Down a Group:Valency remains the same.
Atomic Size (Atomic Radius):The distance from the center of the nucleus to the outermost shell of an isolated atom.
Across a Period (left to right):Atomic size generally decreases. This is because the nuclear charge increases, pulling the electrons closer to the nucleus.
Down a Group (top to bottom):Atomic size generally increases. This is due to the addition of new electron shells, increasing the distance between the nucleus and the outermost electrons.
Metallic Character:
The tendency of an atom to lose electrons.
Across a Period:Metallic character decreases (elements become more non-metallic). This is because the effective nuclear charge increases, making it harder for atoms to lose electrons.
Down a Group:Metallic character increases.

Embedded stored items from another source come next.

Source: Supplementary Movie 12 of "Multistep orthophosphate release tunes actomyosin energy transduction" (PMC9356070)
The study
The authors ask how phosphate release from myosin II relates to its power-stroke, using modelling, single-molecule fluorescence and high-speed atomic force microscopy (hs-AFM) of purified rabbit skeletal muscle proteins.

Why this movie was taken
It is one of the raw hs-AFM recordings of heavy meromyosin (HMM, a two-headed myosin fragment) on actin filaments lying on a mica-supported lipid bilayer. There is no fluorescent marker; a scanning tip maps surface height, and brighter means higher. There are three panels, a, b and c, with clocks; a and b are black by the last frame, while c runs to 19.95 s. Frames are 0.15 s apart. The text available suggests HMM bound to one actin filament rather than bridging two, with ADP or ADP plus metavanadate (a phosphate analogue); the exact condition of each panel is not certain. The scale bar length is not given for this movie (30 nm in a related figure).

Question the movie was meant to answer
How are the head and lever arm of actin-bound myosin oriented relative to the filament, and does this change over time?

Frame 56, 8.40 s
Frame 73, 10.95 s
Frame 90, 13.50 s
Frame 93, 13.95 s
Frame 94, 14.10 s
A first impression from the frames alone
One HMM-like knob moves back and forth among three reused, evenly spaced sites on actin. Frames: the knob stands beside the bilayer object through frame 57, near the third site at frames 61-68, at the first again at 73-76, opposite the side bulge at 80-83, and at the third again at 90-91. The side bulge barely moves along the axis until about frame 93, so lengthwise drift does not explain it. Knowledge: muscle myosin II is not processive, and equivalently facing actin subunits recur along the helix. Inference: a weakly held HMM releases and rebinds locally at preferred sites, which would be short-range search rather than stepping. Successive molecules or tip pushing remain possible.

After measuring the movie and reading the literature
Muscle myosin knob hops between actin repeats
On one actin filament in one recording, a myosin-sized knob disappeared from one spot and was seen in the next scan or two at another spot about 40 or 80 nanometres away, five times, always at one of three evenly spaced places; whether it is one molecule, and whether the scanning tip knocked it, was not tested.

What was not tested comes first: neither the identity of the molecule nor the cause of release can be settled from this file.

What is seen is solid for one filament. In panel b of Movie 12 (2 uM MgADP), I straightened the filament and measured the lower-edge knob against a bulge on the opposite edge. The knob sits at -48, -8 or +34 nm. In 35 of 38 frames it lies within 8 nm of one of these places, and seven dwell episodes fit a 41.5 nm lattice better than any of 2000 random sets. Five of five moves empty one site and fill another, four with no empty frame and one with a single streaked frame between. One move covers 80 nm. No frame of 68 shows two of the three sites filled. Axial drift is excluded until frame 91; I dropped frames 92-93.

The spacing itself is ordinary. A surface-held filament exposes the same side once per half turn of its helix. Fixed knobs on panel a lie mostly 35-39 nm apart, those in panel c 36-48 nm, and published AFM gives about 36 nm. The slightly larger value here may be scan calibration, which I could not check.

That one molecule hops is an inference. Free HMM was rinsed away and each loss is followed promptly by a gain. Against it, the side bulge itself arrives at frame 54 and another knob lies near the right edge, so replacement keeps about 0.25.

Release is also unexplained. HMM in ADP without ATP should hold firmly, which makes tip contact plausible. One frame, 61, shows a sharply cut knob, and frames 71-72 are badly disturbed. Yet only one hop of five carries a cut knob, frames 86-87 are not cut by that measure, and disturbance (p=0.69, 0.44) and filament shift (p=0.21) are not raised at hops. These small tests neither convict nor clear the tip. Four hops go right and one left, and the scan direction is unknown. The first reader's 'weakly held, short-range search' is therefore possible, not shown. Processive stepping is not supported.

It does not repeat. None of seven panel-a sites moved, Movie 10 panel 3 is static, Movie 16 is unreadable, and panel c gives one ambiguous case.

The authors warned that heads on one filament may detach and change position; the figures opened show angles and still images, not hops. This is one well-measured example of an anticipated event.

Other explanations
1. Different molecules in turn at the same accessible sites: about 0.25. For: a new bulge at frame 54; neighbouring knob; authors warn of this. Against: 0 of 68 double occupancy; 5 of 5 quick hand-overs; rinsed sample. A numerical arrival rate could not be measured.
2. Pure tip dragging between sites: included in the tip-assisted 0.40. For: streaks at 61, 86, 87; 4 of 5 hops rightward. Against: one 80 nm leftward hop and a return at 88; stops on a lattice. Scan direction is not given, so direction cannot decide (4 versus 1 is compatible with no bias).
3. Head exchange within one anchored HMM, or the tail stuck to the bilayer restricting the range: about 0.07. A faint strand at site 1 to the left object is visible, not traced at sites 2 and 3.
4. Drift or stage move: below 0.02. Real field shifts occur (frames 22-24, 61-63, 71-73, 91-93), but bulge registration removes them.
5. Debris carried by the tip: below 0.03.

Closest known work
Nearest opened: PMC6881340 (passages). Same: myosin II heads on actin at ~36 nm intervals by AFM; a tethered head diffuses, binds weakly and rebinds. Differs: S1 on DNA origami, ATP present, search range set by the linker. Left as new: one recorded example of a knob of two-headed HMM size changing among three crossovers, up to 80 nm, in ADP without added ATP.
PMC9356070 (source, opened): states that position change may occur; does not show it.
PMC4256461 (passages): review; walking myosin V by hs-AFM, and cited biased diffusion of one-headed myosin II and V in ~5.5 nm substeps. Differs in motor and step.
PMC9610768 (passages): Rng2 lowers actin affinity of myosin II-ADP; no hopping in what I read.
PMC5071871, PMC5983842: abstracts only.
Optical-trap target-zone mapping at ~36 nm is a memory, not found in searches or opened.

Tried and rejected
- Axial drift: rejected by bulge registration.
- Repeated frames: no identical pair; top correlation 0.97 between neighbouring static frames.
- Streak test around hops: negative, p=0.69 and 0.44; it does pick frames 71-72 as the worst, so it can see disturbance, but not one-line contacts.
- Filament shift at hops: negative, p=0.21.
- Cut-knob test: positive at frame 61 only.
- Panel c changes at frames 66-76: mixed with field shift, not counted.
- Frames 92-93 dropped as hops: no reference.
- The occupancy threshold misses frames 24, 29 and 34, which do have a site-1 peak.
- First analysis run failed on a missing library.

This is due to the increase in atomic size and the decreasing effective nuclear charge, making it easier for atoms to lose electrons.
Non-Metallic Character:
The tendency of an atom to gain electrons.
Across a Period:Non-metallic character increases.
Down a Group:Non-metallic character decreases.
Electronegativity:
The tendency of an atom to attract electrons towards itself in a chemical bond.
Across a Period:Increases.
Down a Group:Decreases.
Nature of Oxides:Metallic oxides are generally basic (e.g., Na2O, MgO).
Non-metallic oxides are generally acidic (e.g., CO2, SO2).
Amphoteric oxides show both acidic and basic properties (e.g., Al2O3, ZnO).